Set down exactly the lines below between the line holding "The authors ask" and the line holding "Why this movie was taken", inclusive; no other line belongs in the answer.

**Collection entries:**
━━━━━━━━
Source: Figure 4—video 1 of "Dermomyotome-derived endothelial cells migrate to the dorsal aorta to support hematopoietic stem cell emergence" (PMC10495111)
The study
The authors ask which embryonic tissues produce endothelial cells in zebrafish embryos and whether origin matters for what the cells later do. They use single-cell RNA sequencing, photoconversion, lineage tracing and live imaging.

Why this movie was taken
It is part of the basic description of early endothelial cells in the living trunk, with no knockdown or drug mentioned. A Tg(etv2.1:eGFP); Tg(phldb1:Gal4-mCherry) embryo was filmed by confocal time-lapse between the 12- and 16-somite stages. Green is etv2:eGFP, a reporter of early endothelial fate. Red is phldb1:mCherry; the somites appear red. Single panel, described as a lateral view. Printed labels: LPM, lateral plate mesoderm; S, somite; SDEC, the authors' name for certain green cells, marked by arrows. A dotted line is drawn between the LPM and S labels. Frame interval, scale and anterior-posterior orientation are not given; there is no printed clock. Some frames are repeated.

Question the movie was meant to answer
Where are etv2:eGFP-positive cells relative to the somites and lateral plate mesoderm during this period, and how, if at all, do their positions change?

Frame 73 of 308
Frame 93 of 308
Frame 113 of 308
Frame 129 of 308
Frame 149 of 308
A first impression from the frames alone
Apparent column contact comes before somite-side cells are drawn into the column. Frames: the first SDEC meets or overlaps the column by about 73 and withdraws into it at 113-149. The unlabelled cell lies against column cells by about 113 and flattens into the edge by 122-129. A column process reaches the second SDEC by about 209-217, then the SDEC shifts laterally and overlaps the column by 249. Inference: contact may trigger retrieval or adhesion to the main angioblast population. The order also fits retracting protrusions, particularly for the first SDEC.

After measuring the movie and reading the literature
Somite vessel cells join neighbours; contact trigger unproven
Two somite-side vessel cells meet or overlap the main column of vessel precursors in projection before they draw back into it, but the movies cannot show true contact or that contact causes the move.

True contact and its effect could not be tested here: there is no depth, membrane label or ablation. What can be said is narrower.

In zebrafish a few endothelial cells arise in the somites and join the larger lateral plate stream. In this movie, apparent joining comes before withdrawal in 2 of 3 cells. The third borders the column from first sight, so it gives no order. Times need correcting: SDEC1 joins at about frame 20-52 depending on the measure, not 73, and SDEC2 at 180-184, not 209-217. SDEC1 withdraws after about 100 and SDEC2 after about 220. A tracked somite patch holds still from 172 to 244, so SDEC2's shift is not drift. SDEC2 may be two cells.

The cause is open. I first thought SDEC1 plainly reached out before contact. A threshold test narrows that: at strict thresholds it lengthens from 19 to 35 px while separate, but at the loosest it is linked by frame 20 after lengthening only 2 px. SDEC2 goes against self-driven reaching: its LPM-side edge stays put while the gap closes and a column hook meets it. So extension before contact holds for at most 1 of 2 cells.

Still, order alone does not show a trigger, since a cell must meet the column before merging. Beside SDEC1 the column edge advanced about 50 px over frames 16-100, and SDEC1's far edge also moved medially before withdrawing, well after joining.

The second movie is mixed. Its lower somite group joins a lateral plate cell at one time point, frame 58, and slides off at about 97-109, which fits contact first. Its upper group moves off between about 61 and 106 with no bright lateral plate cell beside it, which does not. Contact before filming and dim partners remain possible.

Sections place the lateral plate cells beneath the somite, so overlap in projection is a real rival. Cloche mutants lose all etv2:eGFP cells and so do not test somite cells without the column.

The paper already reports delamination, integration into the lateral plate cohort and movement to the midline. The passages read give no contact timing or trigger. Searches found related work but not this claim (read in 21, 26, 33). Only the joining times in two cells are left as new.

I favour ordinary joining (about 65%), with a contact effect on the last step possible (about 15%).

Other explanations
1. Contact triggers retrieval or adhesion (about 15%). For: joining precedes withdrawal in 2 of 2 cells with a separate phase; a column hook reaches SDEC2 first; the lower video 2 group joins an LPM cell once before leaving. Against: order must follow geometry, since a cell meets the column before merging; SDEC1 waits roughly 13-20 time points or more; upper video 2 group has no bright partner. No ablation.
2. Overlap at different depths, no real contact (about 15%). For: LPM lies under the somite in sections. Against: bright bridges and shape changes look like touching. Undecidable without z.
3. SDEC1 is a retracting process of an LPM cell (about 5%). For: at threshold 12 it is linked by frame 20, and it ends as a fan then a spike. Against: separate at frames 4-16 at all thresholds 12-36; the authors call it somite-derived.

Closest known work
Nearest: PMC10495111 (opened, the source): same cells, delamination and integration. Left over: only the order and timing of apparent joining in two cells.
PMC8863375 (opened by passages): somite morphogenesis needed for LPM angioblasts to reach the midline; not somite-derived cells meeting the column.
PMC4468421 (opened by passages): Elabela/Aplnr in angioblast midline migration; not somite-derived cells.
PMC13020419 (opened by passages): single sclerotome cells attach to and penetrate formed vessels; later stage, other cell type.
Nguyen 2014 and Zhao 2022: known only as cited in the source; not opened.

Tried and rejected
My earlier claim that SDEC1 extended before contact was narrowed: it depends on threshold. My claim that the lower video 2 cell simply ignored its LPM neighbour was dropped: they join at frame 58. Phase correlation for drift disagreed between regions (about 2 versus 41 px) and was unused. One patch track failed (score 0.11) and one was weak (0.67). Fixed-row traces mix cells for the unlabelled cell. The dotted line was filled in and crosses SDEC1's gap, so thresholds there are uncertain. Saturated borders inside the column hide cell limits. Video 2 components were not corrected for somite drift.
━━━━━━━━
**RESPONSE:**
The authors ask which embryonic tissues produce endothelial cells in zebrafish embryos and whether origin matters for what the cells later do. They use single-cell RNA sequencing, photoconversion, lineage tracing and live imaging.

Why this movie was taken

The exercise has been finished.